_TASK DESCRIPTION_:
Count the lines in the data below holding the string "added" and write the total by itself.

### RECORDS TO PROCESS

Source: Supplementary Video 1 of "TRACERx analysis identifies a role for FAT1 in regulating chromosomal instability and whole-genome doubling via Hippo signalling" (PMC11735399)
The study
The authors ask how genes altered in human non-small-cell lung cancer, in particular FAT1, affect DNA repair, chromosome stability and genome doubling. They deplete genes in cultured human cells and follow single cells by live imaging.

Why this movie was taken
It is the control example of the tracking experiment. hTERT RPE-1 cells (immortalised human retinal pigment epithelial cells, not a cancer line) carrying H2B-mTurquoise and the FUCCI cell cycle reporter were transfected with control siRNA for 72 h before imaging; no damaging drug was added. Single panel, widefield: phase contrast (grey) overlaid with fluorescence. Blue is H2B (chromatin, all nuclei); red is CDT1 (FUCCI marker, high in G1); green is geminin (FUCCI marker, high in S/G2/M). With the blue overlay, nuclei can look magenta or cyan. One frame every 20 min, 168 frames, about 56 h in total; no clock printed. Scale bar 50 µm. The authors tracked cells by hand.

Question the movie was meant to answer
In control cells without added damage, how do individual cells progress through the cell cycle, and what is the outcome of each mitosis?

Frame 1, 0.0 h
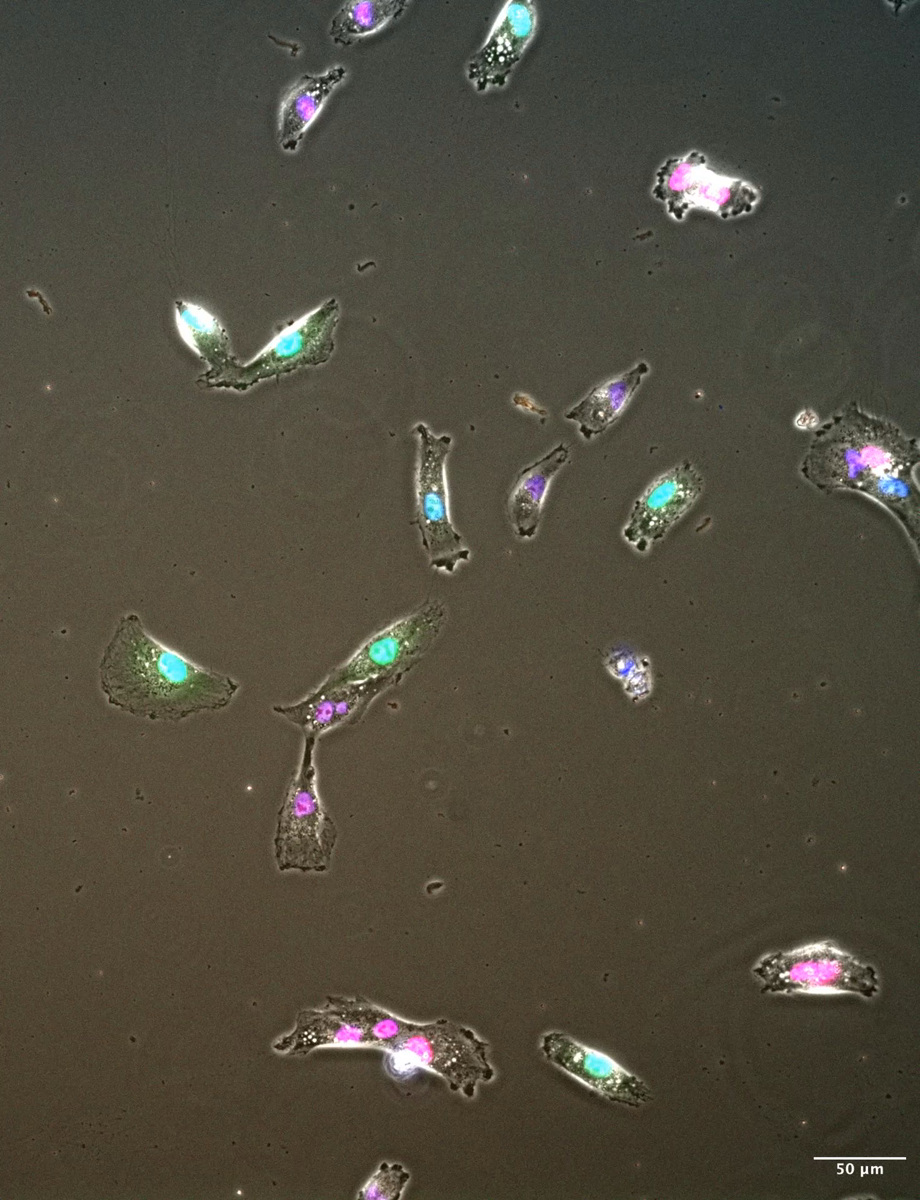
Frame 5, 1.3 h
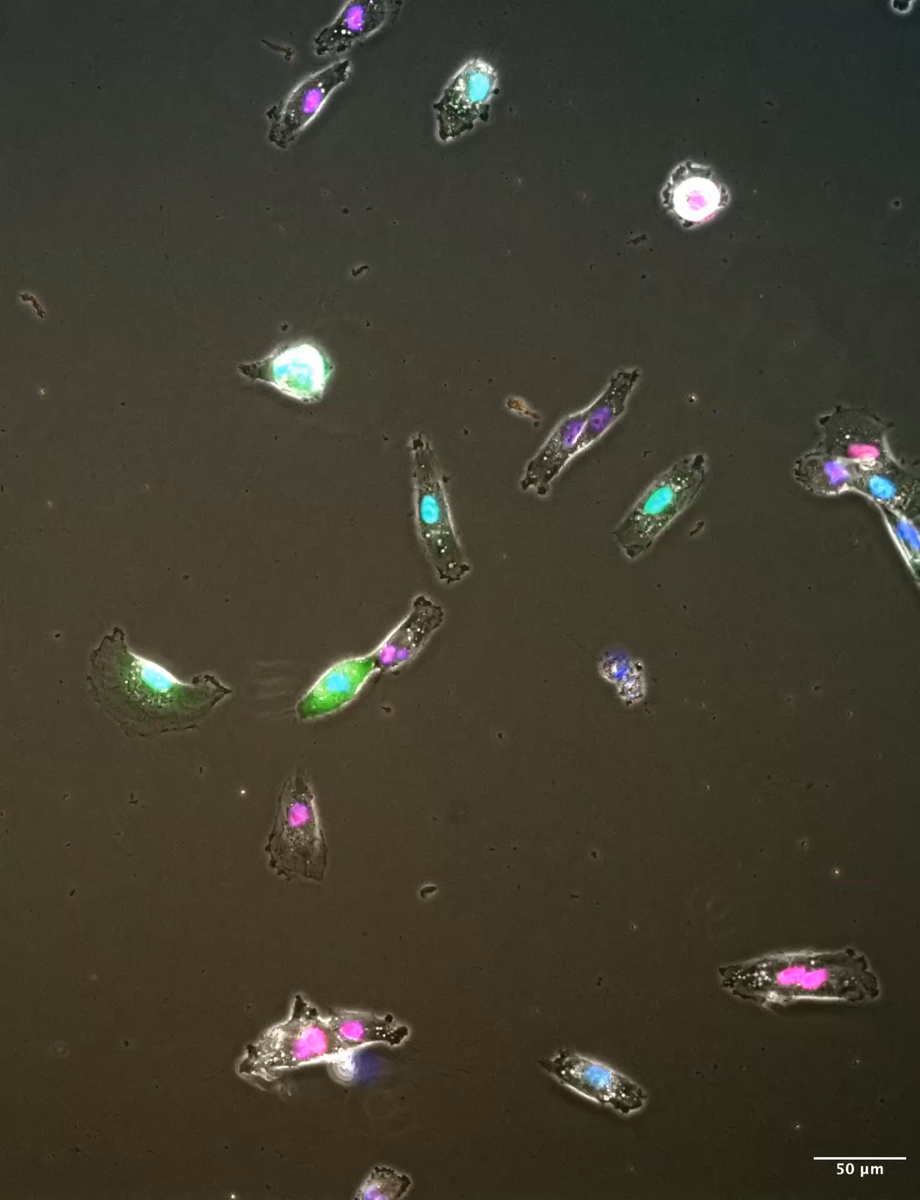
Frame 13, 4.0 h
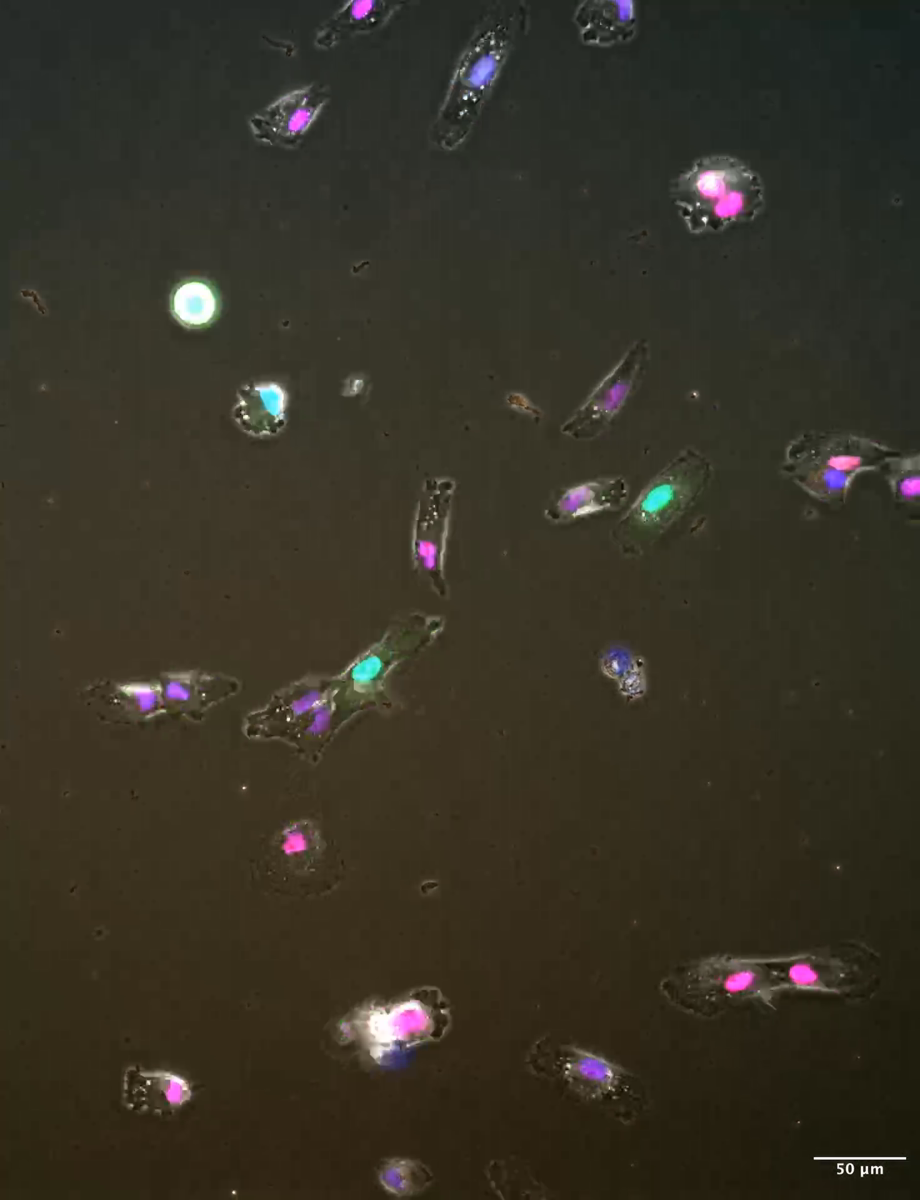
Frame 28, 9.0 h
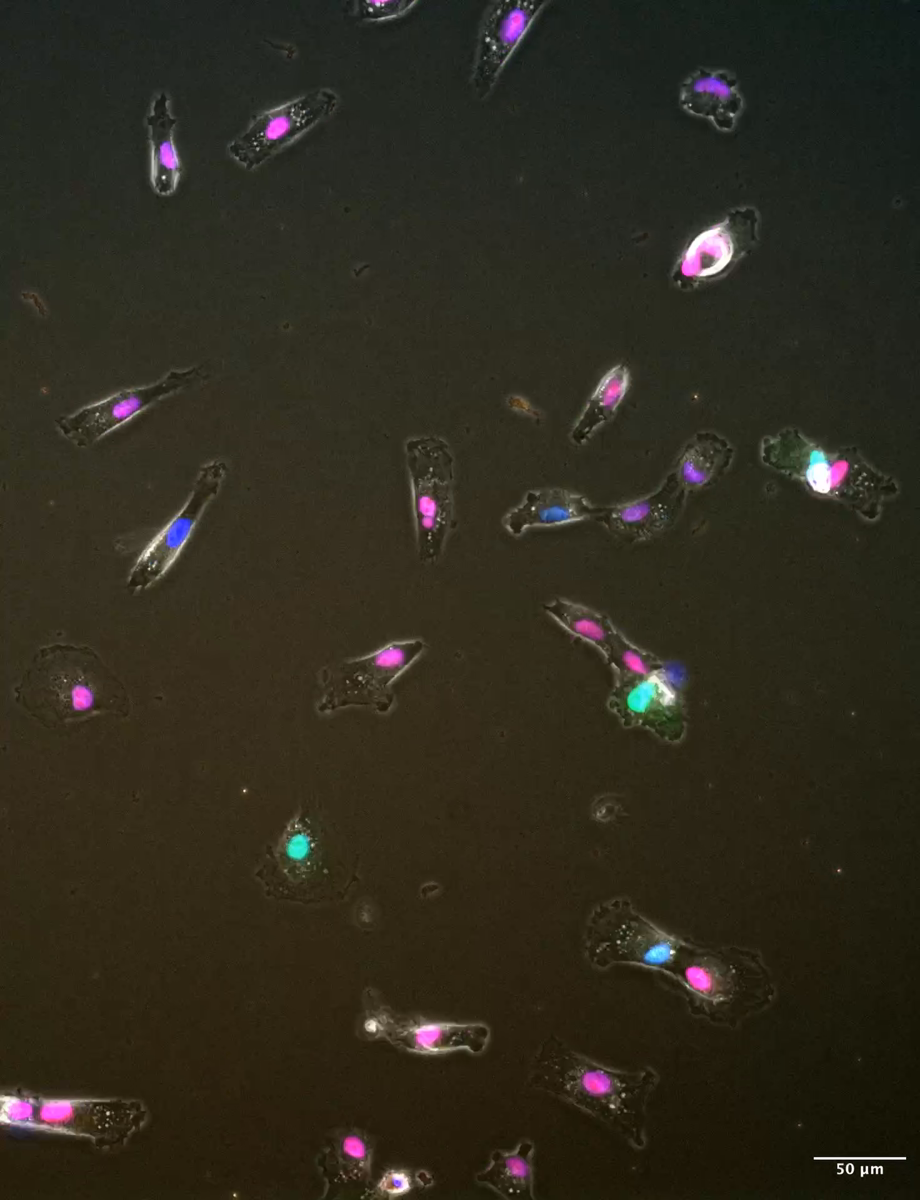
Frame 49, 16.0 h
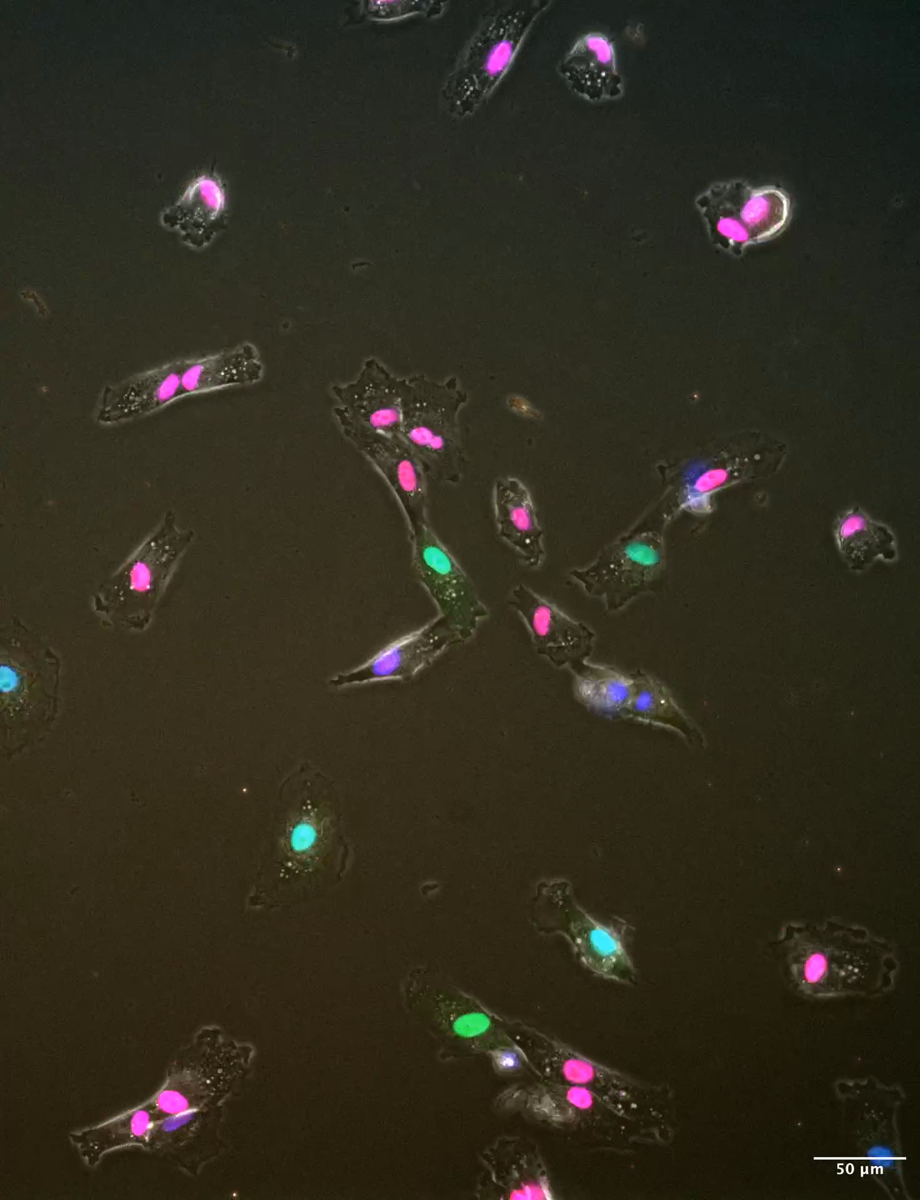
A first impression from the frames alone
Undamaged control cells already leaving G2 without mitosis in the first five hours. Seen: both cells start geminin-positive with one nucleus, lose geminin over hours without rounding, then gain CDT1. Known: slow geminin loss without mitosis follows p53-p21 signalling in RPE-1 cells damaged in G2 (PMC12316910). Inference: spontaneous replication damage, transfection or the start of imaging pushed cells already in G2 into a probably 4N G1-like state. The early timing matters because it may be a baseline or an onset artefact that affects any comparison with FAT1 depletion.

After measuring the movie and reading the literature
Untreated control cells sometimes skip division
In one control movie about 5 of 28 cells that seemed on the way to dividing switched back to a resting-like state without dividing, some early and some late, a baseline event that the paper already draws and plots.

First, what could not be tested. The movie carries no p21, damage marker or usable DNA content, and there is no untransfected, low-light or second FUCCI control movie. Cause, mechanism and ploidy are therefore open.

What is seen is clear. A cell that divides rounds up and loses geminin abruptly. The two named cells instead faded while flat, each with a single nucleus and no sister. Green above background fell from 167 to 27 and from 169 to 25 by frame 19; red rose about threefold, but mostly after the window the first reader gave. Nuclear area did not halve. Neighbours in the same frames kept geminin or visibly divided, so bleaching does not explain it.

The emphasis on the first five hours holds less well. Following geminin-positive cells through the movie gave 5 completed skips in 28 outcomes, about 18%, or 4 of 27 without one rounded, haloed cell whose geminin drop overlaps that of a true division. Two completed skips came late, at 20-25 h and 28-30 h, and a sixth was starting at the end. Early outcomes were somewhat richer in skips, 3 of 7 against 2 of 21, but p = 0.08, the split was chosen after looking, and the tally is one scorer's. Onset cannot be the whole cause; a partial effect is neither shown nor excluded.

######

_EXERCISE OUTPUT_:
2